▽
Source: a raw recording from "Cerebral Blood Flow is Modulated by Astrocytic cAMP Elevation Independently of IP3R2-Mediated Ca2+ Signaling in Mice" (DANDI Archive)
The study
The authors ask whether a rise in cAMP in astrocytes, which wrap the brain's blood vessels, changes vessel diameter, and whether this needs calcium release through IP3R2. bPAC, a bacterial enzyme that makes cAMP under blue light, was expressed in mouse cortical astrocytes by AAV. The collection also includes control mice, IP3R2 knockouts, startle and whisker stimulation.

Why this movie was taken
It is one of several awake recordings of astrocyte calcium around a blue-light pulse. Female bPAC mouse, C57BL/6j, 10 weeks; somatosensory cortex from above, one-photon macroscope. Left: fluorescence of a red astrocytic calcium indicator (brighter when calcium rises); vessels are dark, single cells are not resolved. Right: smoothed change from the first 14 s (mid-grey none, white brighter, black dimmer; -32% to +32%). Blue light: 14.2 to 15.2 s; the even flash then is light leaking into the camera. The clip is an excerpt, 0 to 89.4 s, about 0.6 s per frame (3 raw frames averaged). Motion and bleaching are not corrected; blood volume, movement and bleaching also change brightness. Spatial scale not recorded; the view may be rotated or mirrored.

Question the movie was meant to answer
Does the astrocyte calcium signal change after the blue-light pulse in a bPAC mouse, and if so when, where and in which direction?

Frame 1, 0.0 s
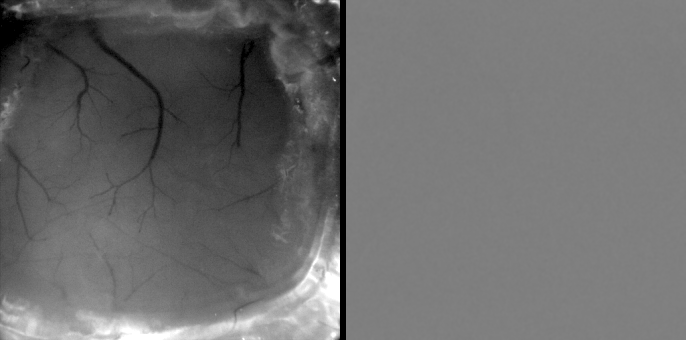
The system is the astrocyte network of an awake mouse's somatosensory cortex, together with the pial vessels that run over it. Astrocytes tile the tissue and press endfeet onto vessels, so they sit between neurons and blood supply. From other work, much of their large, cell-wide calcium release comes from the endoplasmic reticulum through IP3R2, and in awake mice noradrenaline released during arousal can trigger it across wide areas at once. Here bPAC gives these cells a second entry point: blue light makes the enzyme convert ATP to cAMP inside astrocytes, without a receptor being activated. The experiment asks whether that cAMP rise also changes calcium, and how this relates to vessel diameter.

At this moment the cortex is at rest, before any light. The calcium indicator glows throughout the parenchyma, as expected for summed signal from many astrocytes, while branching vessels stand out dark because blood absorbs light and carries no indicator. The uneven glow probably reflects expression and illumination as much as resting calcium, and the bright rim is bone or window margin rather than responding cortex. The change map is nearly uniform at zero, so no regional or cortex-wide calcium event is under way.

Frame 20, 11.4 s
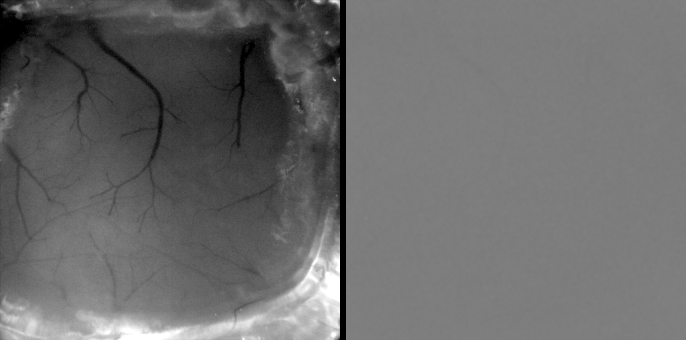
The astrocyte network stays at rest through these eleven seconds before the light. The parenchyma holds a steady calcium-indicator signal, with no patch lighting up and no wave crossing the cortex. The change map wanders slowly, from about 2% above zero at 3.6 s to slightly below it by 11.4 s. The cortex swings roughly twice as far as the bone rim, so this is not only illumination or detection. This awake animal shows no large spontaneous event of the kind arousal can trigger, though local calcium activity in single astrocytes would be averaged away here.

At 11.4 s the large pial vessel leaves a barely visible dark trace in the map, with still fainter ones along the others, just as the tissue dims. More absorbing blood in vessels and tissue would darken both, so a slow fluctuation in blood content probably explains part of the drift; the vessels are not displaced sideways, and no diameter change is visible. Because the map is referenced to this same period, near-zero values are partly expected, but the lack of any transient still gives a quiet baseline for the pulse.

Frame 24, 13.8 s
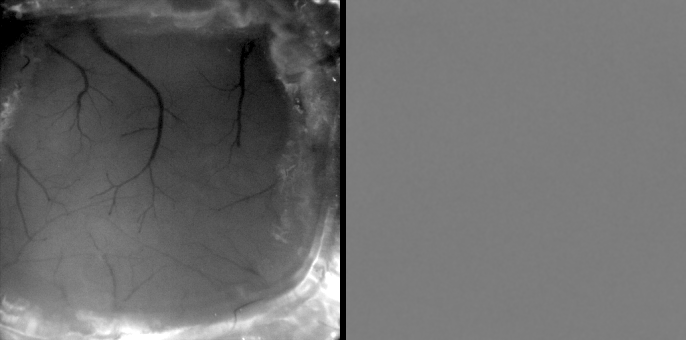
The astrocyte network did not visibly change in these last seconds before the pulse: no part of the cortex gains calcium signal, and the change map stays within about 1.5% of zero up to 13.8 s. Whatever calcium the astrocytes release at rest stays too local or too unsynchronised to show at this resolution.

The faint dark trace along the large pial vessel is clearest at 12.0 s, weakens by 12.6 s and is almost gone by 13.2 s, and the other vessels follow the same course while the tissue is at its dimmest. Such a small, shared, reversible change fits a brief rise in blood content or vessel calibre rather than a lasting dilation; the vessels do not move sideways, which makes a brain shift an unlikely cause. bPAC has not yet been driven by the blue light, so this belongs to the vessels' resting variability, and a later vascular change would have to be clearly larger or longer to be linked to astrocytic cAMP.

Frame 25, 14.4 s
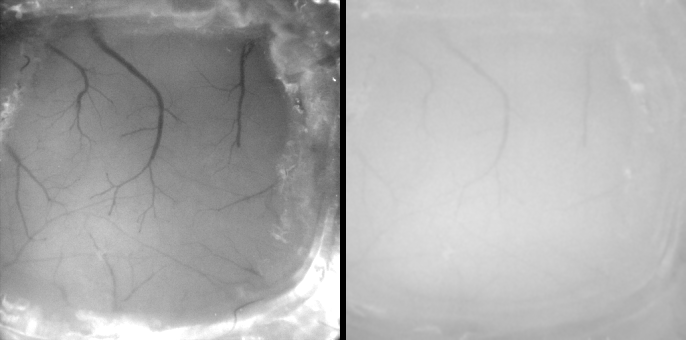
The blue light has now reached the cortex, so bPAC in the astrocytes is presumably starting to convert ATP to cAMP. The frames cannot show this, because the indicator reports calcium, not cAMP. The jump in brightness is mainly leaked blue light: it appears within one frame, and tissue and bone margin, which has no responding astrocytes, brighten together. Any calcium change in these first tenths of a second is hidden beneath it.

The pial vessels appear darker than their surroundings in the change map, but this is not evidence of dilation. Haemoglobin absorbs blue light strongly, so vessels probably return less of the leak than the parenchyma, and their outlines in the cortex look unchanged. The broad unevenness probably follows how the light spreads.

In neurons given a 50 ms flash, bPAC's cAMP signal peaked about 1.2 s after the light came on and took about 10 s to halve [PMC8522238]. In these astrocytes cAMP therefore probably keeps rising through the pulse and outlasts it.

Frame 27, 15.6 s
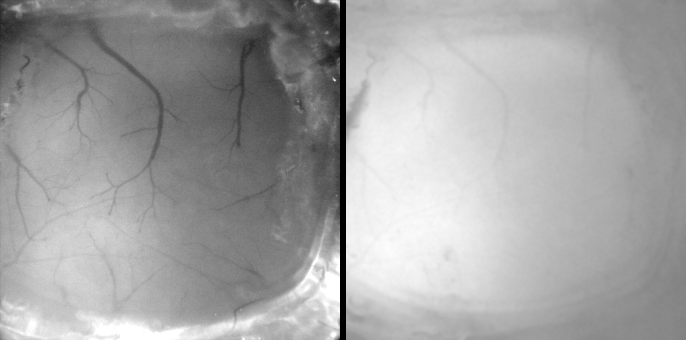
The cortical astrocytes have begun a large calcium rise, and it starts while the blue light is still on. Leak covers only part of the 15.0 s frame; with it allowed for, signal is already up by about 12% around the far branches of the large pial vessel, 8 to 10% over much of the window, only about 3% near the short, straight vessel, and not at all in the bone beside that vessel. By 15.6 s, with the pulse over, these territories reach roughly 28, 21 and 12% while that bone margin drops toward baseline, the opposite of what fading leak would do.

Near-simultaneous recruitment, with a slight lag toward the straight vessel, suggests a shared trigger rather than a slow cell-to-cell wave. bPAC-made cAMP could promote calcium release or entry. A light-evoked startle is the rival, since startle raises astrocytic calcium in awake mice [PMC6981284]; but a control mouse of the same study, given the same pulse, was back at its pre-light level by 15.6 s. The gradient may reflect bPAC expression, light dose or indicator level. The dark patch at the cortical edge brightens less than its neighbours, so it is probably covered or non-responding tissue. Pial vessels show no clear diameter change.

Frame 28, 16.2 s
△
Exercise prompt
Print the line above containing "Does the astrocyte", the line containing "The astrocyte network stays", and everything between them, exactly as written. Pictures stay out.

Reply
Does the astrocyte calcium signal change after the blue-light pulse in a bPAC mouse, and if so when, where and in which direction?

Frame 1, 0.0 s
The system is the astrocyte network of an awake mouse's somatosensory cortex, together with the pial vessels that run over it. Astrocytes tile the tissue and press endfeet onto vessels, so they sit between neurons and blood supply. From other work, much of their large, cell-wide calcium release comes from the endoplasmic reticulum through IP3R2, and in awake mice noradrenaline released during arousal can trigger it across wide areas at once. Here bPAC gives these cells a second entry point: blue light makes the enzyme convert ATP to cAMP inside astrocytes, without a receptor being activated. The experiment asks whether that cAMP rise also changes calcium, and how this relates to vessel diameter.

At this moment the cortex is at rest, before any light. The calcium indicator glows throughout the parenchyma, as expected for summed signal from many astrocytes, while branching vessels stand out dark because blood absorbs light and carries no indicator. The uneven glow probably reflects expression and illumination as much as resting calcium, and the bright rim is bone or window margin rather than responding cortex. The change map is nearly uniform at zero, so no regional or cortex-wide calcium event is under way.

Frame 20, 11.4 s
The astrocyte network stays at rest through these eleven seconds before the light. The parenchyma holds a steady calcium-indicator signal, with no patch lighting up and no wave crossing the cortex. The change map wanders slowly, from about 2% above zero at 3.6 s to slightly below it by 11.4 s. The cortex swings roughly twice as far as the bone rim, so this is not only illumination or detection. This awake animal shows no large spontaneous event of the kind arousal can trigger, though local calcium activity in single astrocytes would be averaged away here.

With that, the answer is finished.